As informações foram desmentidas no dia seguinte por Pinheiro, que disse não haver evidências concretas sobre o uso de armas químicas por nenhum dos lados.

VIOLÊNCIA SECTÁRIA

Segundo a comissão, governo e rebeldes também estão usando uma "retórica perigosa que inflama as tensões sectárias e pode incitar violência massiva e indiscriminada, particularmente contra comunidades vulneráveis".

Em mais de dois anos do confronto, as diferenças se acirraram entre a maioria muçulmana sunita, que forma a base da oposição, e as minorias alauita -da qual faz parte Assad-, xiita, cristã e drusa, que veem no ditador uma proteção.

"Táticas brutais adotadas durante operações militares, especialmente pelas forças do governo, levaram a massacres frequentes e destruição numa escala sem precedentes", diz o texto.

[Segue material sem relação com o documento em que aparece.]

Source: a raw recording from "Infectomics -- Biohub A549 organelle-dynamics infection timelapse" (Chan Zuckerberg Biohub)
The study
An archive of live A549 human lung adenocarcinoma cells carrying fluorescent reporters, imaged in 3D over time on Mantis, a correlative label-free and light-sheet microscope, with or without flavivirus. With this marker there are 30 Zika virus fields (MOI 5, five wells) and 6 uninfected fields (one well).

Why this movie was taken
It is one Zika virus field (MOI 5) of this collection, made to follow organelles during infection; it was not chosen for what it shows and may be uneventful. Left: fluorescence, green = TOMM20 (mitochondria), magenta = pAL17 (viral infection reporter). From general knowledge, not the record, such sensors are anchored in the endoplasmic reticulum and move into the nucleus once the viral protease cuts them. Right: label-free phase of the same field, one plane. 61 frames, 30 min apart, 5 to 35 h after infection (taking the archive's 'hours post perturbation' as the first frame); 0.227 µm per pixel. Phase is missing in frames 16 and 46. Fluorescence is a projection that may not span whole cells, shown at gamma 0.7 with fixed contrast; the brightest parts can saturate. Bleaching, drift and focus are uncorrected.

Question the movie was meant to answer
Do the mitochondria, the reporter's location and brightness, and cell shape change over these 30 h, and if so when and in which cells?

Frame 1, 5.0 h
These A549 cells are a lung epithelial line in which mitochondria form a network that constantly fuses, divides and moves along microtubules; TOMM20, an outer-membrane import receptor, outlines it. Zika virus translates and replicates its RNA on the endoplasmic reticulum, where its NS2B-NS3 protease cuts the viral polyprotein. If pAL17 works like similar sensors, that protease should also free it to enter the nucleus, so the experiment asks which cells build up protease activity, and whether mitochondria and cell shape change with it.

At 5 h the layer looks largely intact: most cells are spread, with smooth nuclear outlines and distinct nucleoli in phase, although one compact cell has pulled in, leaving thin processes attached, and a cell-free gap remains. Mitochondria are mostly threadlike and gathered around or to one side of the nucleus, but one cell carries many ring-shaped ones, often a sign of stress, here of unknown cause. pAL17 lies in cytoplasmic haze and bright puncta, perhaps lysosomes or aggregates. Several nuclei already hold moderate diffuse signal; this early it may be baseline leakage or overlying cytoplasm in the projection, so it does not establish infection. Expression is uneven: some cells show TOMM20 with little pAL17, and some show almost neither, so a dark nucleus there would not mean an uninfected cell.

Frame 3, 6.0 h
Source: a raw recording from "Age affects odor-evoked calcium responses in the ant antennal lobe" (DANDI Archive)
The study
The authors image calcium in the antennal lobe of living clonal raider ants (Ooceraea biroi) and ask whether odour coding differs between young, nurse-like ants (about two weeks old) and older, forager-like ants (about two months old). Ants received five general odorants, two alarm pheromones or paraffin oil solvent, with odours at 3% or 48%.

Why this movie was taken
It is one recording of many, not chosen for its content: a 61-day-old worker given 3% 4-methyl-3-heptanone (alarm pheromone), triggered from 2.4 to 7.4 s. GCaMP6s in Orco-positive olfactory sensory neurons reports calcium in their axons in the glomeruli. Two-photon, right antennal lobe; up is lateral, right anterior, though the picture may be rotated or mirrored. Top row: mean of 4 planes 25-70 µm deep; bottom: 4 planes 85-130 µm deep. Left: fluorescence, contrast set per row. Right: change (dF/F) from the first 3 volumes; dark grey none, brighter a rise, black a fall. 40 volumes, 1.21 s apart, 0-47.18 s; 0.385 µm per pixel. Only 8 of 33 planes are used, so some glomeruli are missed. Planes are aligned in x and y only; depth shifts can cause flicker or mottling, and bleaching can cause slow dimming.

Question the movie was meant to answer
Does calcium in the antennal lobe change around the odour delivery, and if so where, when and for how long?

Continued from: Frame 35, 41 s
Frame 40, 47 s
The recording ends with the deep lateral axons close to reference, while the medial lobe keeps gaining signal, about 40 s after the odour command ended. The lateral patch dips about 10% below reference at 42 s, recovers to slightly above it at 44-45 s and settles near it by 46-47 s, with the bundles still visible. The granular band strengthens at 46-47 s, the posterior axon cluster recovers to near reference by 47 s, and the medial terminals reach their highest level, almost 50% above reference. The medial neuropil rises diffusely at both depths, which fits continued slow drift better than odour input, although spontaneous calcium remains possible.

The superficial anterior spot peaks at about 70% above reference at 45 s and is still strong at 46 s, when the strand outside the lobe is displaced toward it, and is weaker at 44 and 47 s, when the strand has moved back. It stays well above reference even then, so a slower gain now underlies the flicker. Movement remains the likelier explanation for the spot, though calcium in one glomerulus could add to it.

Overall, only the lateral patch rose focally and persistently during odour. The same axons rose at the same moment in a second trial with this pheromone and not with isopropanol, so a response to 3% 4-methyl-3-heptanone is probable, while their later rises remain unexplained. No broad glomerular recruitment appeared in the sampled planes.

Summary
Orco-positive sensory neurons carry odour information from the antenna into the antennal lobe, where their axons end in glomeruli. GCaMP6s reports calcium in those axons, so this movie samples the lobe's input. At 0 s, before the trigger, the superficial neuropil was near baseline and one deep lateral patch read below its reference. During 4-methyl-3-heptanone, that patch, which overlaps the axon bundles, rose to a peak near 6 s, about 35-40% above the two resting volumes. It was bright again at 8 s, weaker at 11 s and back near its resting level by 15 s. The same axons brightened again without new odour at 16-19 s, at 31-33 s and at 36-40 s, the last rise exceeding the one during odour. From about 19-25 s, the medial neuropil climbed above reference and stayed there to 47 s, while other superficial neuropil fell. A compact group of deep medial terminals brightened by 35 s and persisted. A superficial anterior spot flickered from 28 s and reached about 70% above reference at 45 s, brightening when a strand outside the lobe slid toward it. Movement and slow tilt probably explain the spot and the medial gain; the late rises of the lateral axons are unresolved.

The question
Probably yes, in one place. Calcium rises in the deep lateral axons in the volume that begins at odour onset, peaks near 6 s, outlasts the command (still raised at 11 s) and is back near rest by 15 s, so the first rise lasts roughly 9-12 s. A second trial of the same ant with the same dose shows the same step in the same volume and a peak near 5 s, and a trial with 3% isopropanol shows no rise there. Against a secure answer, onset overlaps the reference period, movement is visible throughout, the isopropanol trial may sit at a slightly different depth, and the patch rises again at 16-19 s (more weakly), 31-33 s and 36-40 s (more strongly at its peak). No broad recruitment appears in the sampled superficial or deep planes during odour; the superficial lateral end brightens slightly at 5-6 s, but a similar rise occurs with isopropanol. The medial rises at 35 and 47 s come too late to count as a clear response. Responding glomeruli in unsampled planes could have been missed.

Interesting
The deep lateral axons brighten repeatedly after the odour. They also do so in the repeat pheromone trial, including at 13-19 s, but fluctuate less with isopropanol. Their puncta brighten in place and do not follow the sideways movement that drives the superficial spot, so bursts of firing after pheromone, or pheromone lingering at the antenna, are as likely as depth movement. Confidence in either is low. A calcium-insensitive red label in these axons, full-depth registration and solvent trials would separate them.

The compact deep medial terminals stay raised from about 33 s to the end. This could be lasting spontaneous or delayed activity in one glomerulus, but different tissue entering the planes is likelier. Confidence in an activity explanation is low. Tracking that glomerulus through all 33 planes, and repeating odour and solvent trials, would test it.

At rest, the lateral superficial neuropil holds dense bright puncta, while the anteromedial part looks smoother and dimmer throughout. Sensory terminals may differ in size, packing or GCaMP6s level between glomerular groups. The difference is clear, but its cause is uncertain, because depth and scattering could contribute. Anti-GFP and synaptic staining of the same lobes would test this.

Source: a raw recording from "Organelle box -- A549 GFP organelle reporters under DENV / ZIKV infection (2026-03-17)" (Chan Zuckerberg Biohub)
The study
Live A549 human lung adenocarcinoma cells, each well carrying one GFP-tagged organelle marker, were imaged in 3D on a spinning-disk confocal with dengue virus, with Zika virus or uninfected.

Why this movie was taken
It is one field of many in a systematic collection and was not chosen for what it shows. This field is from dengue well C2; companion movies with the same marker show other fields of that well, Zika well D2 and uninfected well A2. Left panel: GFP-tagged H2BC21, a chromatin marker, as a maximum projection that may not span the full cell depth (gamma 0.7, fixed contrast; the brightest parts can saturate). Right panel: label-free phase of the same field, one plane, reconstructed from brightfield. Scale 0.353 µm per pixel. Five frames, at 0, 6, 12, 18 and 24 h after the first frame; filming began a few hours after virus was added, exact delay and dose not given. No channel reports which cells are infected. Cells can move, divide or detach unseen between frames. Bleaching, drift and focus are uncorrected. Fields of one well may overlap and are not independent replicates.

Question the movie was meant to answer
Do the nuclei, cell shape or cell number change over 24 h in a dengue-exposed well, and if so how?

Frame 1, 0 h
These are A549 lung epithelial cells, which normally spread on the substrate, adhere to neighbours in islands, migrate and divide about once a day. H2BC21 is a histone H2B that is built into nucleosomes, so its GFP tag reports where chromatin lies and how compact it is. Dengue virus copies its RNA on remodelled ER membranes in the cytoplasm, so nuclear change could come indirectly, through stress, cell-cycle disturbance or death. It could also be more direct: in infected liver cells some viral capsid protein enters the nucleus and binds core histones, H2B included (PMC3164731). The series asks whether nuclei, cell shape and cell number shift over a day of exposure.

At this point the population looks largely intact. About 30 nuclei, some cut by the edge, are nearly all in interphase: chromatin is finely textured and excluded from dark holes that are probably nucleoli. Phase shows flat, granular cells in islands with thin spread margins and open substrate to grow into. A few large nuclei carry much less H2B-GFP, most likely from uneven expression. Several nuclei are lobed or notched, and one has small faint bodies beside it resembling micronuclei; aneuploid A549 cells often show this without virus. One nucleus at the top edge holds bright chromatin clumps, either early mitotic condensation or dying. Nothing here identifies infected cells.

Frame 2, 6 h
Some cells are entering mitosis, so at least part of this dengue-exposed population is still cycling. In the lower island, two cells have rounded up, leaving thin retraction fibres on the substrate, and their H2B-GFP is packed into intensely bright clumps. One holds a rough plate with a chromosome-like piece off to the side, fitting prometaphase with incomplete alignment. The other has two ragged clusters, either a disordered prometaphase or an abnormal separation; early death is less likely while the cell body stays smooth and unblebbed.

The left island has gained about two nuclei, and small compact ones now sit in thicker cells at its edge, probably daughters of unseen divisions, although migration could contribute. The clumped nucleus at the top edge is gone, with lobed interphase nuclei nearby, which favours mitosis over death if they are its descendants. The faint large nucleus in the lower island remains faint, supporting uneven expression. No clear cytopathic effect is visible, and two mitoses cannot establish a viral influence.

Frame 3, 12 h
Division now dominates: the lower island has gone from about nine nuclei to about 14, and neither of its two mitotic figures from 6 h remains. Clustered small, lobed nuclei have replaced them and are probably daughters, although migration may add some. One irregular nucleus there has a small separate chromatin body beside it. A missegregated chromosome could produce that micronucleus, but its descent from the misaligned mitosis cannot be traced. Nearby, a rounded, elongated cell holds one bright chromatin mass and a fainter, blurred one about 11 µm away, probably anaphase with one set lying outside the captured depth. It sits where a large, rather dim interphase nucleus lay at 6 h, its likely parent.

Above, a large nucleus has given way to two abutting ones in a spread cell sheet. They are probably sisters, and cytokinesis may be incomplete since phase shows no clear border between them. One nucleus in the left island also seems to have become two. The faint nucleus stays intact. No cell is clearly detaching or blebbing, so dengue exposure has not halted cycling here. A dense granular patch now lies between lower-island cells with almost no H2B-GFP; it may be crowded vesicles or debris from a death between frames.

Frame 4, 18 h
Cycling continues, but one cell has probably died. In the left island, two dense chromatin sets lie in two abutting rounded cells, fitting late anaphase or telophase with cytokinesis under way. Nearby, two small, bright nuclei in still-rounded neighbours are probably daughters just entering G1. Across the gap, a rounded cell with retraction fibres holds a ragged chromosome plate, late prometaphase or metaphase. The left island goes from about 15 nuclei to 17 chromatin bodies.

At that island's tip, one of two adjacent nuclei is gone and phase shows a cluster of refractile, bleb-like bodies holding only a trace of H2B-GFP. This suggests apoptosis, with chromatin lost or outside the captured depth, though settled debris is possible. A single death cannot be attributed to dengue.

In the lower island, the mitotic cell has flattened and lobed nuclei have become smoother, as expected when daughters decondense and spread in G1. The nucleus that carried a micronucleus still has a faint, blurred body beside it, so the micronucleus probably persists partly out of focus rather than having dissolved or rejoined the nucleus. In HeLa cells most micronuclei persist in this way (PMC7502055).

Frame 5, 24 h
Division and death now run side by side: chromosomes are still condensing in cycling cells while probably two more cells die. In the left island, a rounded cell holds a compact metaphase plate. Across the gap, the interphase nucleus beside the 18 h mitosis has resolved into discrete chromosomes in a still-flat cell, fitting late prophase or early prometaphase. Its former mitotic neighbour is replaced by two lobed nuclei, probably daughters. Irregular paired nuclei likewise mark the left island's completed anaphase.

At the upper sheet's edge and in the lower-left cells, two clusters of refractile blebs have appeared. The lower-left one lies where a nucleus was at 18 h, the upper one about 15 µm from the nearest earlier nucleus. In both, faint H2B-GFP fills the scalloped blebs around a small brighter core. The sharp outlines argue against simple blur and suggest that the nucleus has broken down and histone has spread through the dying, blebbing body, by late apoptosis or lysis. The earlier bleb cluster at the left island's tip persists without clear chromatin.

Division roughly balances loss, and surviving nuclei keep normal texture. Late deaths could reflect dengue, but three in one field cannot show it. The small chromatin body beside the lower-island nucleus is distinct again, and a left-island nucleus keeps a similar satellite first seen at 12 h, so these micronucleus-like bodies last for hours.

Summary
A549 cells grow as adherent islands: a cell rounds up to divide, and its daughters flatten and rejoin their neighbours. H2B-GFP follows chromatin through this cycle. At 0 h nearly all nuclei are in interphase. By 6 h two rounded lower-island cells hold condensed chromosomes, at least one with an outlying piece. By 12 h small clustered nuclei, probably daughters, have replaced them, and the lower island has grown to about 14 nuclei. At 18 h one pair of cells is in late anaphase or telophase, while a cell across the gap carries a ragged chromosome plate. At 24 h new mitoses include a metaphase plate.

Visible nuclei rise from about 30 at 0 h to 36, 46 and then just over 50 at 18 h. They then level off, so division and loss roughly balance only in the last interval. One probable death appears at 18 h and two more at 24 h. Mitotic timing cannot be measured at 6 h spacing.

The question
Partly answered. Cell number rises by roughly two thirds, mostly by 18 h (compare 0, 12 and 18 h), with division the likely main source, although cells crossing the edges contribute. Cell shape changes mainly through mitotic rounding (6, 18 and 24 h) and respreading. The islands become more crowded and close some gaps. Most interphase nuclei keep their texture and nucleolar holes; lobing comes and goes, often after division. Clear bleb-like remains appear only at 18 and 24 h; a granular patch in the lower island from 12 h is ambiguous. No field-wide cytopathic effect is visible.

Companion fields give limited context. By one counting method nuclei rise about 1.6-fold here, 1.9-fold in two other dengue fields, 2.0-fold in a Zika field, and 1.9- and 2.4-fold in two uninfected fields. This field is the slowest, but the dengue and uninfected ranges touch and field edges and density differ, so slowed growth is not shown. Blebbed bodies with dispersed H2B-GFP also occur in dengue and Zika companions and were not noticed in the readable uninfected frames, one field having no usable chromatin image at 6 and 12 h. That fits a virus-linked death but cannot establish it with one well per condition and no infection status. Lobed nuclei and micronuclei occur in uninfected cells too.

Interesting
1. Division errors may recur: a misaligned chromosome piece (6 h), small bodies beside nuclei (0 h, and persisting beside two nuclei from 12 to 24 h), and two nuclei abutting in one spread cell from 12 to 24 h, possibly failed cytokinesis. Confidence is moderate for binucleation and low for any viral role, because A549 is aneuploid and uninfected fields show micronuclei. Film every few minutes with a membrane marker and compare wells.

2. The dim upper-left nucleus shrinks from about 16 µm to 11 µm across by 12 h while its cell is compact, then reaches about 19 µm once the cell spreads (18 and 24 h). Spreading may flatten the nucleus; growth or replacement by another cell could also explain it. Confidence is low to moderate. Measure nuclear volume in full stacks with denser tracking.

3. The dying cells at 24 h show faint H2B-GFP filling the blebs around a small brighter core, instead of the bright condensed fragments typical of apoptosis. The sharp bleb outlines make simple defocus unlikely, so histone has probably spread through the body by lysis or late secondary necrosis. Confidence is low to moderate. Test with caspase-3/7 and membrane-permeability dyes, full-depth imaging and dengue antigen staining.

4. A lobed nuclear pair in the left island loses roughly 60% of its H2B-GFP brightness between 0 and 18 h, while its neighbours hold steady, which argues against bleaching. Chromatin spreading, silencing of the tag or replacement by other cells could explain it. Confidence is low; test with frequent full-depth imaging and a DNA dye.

O relatório também associa a presença de combatentes estrangeiros dos dois lados e à radicalização do confronto. O texto destaca o apoio do grupo radical libanês Hizbullah nas operações do regime sírio em Qusair e da Frente Popular para a Libertação da Palestina perto do campo Yarmouk, em Damasco.

No caso dos rebeldes, o relatório cita o reforço dado por "combatentes estrangeiros com inclinações jihadistas, geralmente vindos de países vizinhos".

ENVIO DE ARMAS

Como nos relatórios anteriores, a comissão faz poucas recomendações ao governo, aos rebeldes e à comunidade internacional -na maioria delas, é apenas um chamado ao diálogo, ao fim da violência e à solução política do conflito.

Desta vez, pede também aos demais países que contenham a escalada do conflito "restringindo a transferência de armas".

"O desespero das partes envolvidas no conflito resultou em novos níveis de crueldade e brutalidade, sustentados por um aumento na disponibilidade de armas", afirma o texto.

Para a comissão, Estados com influência sobre o regime sírio e os opositores devem tomar "medidas reais e tangíveis" para conter a crescente influência de facções extremistas.